→ Directions: Copy the lines below exactly, starting at the line that contains "Question the movie was meant to answer" and stopping after the last line, and include no other lines.

→ Material shown:
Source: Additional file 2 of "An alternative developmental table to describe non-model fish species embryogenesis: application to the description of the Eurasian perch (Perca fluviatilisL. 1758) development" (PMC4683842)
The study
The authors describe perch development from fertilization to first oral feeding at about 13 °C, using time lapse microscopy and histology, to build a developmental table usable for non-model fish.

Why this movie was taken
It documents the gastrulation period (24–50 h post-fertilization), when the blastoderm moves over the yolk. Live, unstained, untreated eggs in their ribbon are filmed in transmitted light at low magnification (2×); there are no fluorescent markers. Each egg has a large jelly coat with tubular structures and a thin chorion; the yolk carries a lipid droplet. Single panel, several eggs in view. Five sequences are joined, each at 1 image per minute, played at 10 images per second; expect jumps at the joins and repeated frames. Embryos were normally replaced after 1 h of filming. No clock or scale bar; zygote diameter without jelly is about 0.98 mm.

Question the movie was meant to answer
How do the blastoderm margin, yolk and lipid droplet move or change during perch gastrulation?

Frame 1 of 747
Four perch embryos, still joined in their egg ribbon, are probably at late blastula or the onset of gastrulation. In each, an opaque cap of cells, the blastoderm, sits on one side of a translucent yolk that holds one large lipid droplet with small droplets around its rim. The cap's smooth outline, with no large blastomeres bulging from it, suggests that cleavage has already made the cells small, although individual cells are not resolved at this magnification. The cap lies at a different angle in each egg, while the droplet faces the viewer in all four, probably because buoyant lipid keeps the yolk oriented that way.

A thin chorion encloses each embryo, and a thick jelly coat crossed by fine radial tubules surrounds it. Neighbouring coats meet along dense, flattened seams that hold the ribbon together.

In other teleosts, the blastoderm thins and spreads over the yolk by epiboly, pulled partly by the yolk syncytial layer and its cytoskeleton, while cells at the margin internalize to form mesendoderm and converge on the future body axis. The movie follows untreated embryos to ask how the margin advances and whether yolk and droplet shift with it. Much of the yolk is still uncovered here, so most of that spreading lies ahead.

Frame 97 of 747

→ Your response:
Question the movie was meant to answer
How do the blastoderm margin, yolk and lipid droplet move or change during perch gastrulation?

Frame 1 of 747
Four perch embryos, still joined in their egg ribbon, are probably at late blastula or the onset of gastrulation. In each, an opaque cap of cells, the blastoderm, sits on one side of a translucent yolk that holds one large lipid droplet with small droplets around its rim. The cap's smooth outline, with no large blastomeres bulging from it, suggests that cleavage has already made the cells small, although individual cells are not resolved at this magnification. The cap lies at a different angle in each egg, while the droplet faces the viewer in all four, probably because buoyant lipid keeps the yolk oriented that way.

A thin chorion encloses each embryo, and a thick jelly coat crossed by fine radial tubules surrounds it. Neighbouring coats meet along dense, flattened seams that hold the ribbon together.

In other teleosts, the blastoderm thins and spreads over the yolk by epiboly, pulled partly by the yolk syncytial layer and its cytoskeleton, while cells at the margin internalize to form mesendoderm and converge on the future body axis. The movie follows untreated embryos to ask how the margin advances and whether yolk and droplet shift with it. Much of the yolk is still uncovered here, so most of that spreading lies ahead.

Frame 97 of 747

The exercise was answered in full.